PROBLEM — Every line below must be reproduced exactly. Copy them all.

===

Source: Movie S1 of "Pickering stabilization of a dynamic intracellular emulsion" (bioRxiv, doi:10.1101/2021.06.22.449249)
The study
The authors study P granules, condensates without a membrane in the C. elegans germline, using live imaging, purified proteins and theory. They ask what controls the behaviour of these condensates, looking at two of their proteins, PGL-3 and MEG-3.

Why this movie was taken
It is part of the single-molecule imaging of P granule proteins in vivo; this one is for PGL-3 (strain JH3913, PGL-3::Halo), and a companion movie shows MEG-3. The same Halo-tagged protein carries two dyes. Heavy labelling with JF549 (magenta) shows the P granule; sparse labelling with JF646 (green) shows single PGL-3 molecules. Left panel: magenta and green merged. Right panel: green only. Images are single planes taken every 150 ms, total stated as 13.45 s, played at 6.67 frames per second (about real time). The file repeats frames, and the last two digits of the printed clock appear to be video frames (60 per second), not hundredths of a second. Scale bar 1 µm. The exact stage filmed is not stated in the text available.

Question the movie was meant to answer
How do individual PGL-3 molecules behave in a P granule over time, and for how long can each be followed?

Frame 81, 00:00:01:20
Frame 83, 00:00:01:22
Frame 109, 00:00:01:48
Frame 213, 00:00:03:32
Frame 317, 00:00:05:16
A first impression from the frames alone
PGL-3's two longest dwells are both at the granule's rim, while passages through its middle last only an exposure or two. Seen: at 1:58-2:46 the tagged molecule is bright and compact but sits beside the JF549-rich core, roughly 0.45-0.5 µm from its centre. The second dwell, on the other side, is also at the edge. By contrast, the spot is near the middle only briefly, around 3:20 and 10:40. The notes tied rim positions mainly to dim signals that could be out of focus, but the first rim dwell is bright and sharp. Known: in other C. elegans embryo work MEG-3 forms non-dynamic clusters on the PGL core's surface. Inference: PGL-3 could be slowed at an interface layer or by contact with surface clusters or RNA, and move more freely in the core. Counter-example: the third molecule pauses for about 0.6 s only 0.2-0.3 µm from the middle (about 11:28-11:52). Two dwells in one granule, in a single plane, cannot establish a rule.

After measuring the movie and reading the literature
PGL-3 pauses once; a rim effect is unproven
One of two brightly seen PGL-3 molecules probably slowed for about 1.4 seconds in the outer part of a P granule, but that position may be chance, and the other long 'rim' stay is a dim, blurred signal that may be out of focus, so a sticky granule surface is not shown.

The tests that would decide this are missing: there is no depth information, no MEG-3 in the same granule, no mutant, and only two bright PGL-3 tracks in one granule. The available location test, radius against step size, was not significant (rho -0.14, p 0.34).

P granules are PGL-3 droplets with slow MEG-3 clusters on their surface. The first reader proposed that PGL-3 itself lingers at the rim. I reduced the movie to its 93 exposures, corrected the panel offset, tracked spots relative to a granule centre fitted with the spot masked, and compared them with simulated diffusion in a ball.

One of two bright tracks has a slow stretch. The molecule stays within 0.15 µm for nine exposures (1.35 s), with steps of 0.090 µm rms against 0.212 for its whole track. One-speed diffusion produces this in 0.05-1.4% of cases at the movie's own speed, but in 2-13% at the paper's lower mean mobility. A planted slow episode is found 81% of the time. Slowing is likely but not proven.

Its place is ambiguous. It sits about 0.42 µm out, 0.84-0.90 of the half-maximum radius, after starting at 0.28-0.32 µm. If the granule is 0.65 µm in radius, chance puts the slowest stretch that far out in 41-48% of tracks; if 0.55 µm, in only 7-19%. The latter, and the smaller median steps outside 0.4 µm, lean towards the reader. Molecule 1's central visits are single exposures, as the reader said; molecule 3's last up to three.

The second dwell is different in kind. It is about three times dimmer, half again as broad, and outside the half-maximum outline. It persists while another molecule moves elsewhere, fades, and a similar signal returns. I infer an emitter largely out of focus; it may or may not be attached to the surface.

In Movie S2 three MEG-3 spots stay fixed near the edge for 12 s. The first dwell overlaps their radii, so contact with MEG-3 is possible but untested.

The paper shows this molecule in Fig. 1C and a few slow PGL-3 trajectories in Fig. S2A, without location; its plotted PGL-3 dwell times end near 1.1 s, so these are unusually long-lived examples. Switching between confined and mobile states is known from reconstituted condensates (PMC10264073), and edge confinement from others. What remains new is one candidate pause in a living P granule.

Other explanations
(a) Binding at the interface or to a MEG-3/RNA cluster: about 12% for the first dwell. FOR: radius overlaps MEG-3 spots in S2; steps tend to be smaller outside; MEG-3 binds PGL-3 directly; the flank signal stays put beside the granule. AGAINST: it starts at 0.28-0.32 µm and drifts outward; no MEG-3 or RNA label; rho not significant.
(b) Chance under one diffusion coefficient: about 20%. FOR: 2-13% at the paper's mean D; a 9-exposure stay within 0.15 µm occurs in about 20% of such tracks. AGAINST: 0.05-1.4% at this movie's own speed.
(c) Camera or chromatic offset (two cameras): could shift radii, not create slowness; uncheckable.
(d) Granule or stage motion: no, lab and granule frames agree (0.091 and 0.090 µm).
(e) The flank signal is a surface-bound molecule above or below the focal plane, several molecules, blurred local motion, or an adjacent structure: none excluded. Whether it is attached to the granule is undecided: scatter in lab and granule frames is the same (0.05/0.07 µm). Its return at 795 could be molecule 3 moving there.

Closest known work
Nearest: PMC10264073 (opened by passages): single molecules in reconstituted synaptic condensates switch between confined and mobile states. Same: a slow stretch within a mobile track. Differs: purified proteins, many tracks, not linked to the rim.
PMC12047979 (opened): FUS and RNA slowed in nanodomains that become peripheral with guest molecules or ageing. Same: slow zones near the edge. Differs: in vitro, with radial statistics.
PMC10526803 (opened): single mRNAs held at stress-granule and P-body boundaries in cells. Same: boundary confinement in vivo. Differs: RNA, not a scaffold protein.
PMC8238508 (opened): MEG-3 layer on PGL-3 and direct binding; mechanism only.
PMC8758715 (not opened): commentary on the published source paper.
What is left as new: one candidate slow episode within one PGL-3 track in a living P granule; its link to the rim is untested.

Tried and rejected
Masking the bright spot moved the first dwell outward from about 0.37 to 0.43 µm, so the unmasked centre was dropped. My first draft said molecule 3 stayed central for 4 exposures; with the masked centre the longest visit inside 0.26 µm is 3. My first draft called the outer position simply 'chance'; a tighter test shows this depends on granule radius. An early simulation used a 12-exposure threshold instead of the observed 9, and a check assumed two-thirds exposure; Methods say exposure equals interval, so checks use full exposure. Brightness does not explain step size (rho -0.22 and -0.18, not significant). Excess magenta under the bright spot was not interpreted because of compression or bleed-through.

===

EXERCISE ANSWER —
Source: Movie S1 of "Pickering stabilization of a dynamic intracellular emulsion" (bioRxiv, doi:10.1101/2021.06.22.449249)
The study
The authors study P granules, condensates without a membrane in the C. elegans germline, using live imaging, purified proteins and theory. They ask what controls the behaviour of these condensates, looking at two of their proteins, PGL-3 and MEG-3.

Why this movie was taken
It is part of the single-molecule imaging of P granule proteins in vivo; this one is for PGL-3 (strain JH3913, PGL-3::Halo), and a companion movie shows MEG-3. The same Halo-tagged protein carries two dyes. Heavy labelling with JF549 (magenta) shows the P granule; sparse labelling with JF646 (green) shows single PGL-3 molecules. Left panel: magenta and green merged. Right panel: green only. Images are single planes taken every 150 ms, total stated as 13.45 s, played at 6.67 frames per second (about real time). The file repeats frames, and the last two digits of the printed clock appear to be video frames (60 per second), not hundredths of a second. Scale bar 1 µm. The exact stage filmed is not stated in the text available.

Question the movie was meant to answer
How do individual PGL-3 molecules behave in a P granule over time, and for how long can each be followed?

Frame 81, 00:00:01:20
Frame 83, 00:00:01:22
Frame 109, 00:00:01:48
Frame 213, 00:00:03:32
Frame 317, 00:00:05:16
A first impression from the frames alone
PGL-3's two longest dwells are both at the granule's rim, while passages through its middle last only an exposure or two. Seen: at 1:58-2:46 the tagged molecule is bright and compact but sits beside the JF549-rich core, roughly 0.45-0.5 µm from its centre. The second dwell, on the other side, is also at the edge. By contrast, the spot is near the middle only briefly, around 3:20 and 10:40. The notes tied rim positions mainly to dim signals that could be out of focus, but the first rim dwell is bright and sharp. Known: in other C. elegans embryo work MEG-3 forms non-dynamic clusters on the PGL core's surface. Inference: PGL-3 could be slowed at an interface layer or by contact with surface clusters or RNA, and move more freely in the core. Counter-example: the third molecule pauses for about 0.6 s only 0.2-0.3 µm from the middle (about 11:28-11:52). Two dwells in one granule, in a single plane, cannot establish a rule.

After measuring the movie and reading the literature
PGL-3 pauses once; a rim effect is unproven
One of two brightly seen PGL-3 molecules probably slowed for about 1.4 seconds in the outer part of a P granule, but that position may be chance, and the other long 'rim' stay is a dim, blurred signal that may be out of focus, so a sticky granule surface is not shown.

The tests that would decide this are missing: there is no depth information, no MEG-3 in the same granule, no mutant, and only two bright PGL-3 tracks in one granule. The available location test, radius against step size, was not significant (rho -0.14, p 0.34).

P granules are PGL-3 droplets with slow MEG-3 clusters on their surface. The first reader proposed that PGL-3 itself lingers at the rim. I reduced the movie to its 93 exposures, corrected the panel offset, tracked spots relative to a granule centre fitted with the spot masked, and compared them with simulated diffusion in a ball.

One of two bright tracks has a slow stretch. The molecule stays within 0.15 µm for nine exposures (1.35 s), with steps of 0.090 µm rms against 0.212 for its whole track. One-speed diffusion produces this in 0.05-1.4% of cases at the movie's own speed, but in 2-13% at the paper's lower mean mobility. A planted slow episode is found 81% of the time. Slowing is likely but not proven.

Its place is ambiguous. It sits about 0.42 µm out, 0.84-0.90 of the half-maximum radius, after starting at 0.28-0.32 µm. If the granule is 0.65 µm in radius, chance puts the slowest stretch that far out in 41-48% of tracks; if 0.55 µm, in only 7-19%. The latter, and the smaller median steps outside 0.4 µm, lean towards the reader. Molecule 1's central visits are single exposures, as the reader said; molecule 3's last up to three.

The second dwell is different in kind. It is about three times dimmer, half again as broad, and outside the half-maximum outline. It persists while another molecule moves elsewhere, fades, and a similar signal returns. I infer an emitter largely out of focus; it may or may not be attached to the surface.

In Movie S2 three MEG-3 spots stay fixed near the edge for 12 s. The first dwell overlaps their radii, so contact with MEG-3 is possible but untested.

The paper shows this molecule in Fig. 1C and a few slow PGL-3 trajectories in Fig. S2A, without location; its plotted PGL-3 dwell times end near 1.1 s, so these are unusually long-lived examples. Switching between confined and mobile states is known from reconstituted condensates (PMC10264073), and edge confinement from others. What remains new is one candidate pause in a living P granule.

Other explanations
(a) Binding at the interface or to a MEG-3/RNA cluster: about 12% for the first dwell. FOR: radius overlaps MEG-3 spots in S2; steps tend to be smaller outside; MEG-3 binds PGL-3 directly; the flank signal stays put beside the granule. AGAINST: it starts at 0.28-0.32 µm and drifts outward; no MEG-3 or RNA label; rho not significant.
(b) Chance under one diffusion coefficient: about 20%. FOR: 2-13% at the paper's mean D; a 9-exposure stay within 0.15 µm occurs in about 20% of such tracks. AGAINST: 0.05-1.4% at this movie's own speed.
(c) Camera or chromatic offset (two cameras): could shift radii, not create slowness; uncheckable.
(d) Granule or stage motion: no, lab and granule frames agree (0.091 and 0.090 µm).
(e) The flank signal is a surface-bound molecule above or below the focal plane, several molecules, blurred local motion, or an adjacent structure: none excluded. Whether it is attached to the granule is undecided: scatter in lab and granule frames is the same (0.05/0.07 µm). Its return at 795 could be molecule 3 moving there.

Closest known work
Nearest: PMC10264073 (opened by passages): single molecules in reconstituted synaptic condensates switch between confined and mobile states. Same: a slow stretch within a mobile track. Differs: purified proteins, many tracks, not linked to the rim.
PMC12047979 (opened): FUS and RNA slowed in nanodomains that become peripheral with guest molecules or ageing. Same: slow zones near the edge. Differs: in vitro, with radial statistics.
PMC10526803 (opened): single mRNAs held at stress-granule and P-body boundaries in cells. Same: boundary confinement in vivo. Differs: RNA, not a scaffold protein.
PMC8238508 (opened): MEG-3 layer on PGL-3 and direct binding; mechanism only.
PMC8758715 (not opened): commentary on the published source paper.
What is left as new: one candidate slow episode within one PGL-3 track in a living P granule; its link to the rim is untested.

Tried and rejected
Masking the bright spot moved the first dwell outward from about 0.37 to 0.43 µm, so the unmasked centre was dropped. My first draft said molecule 3 stayed central for 4 exposures; with the masked centre the longest visit inside 0.26 µm is 3. My first draft called the outer position simply 'chance'; a tighter test shows this depends on granule radius. An early simulation used a 12-exposure threshold instead of the observed 9, and a check assumed two-thirds exposure; Methods say exposure equals interval, so checks use full exposure. Brightness does not explain step size (rho -0.22 and -0.18, not significant). Excess magenta under the bright spot was not interpreted because of compression or bleed-through.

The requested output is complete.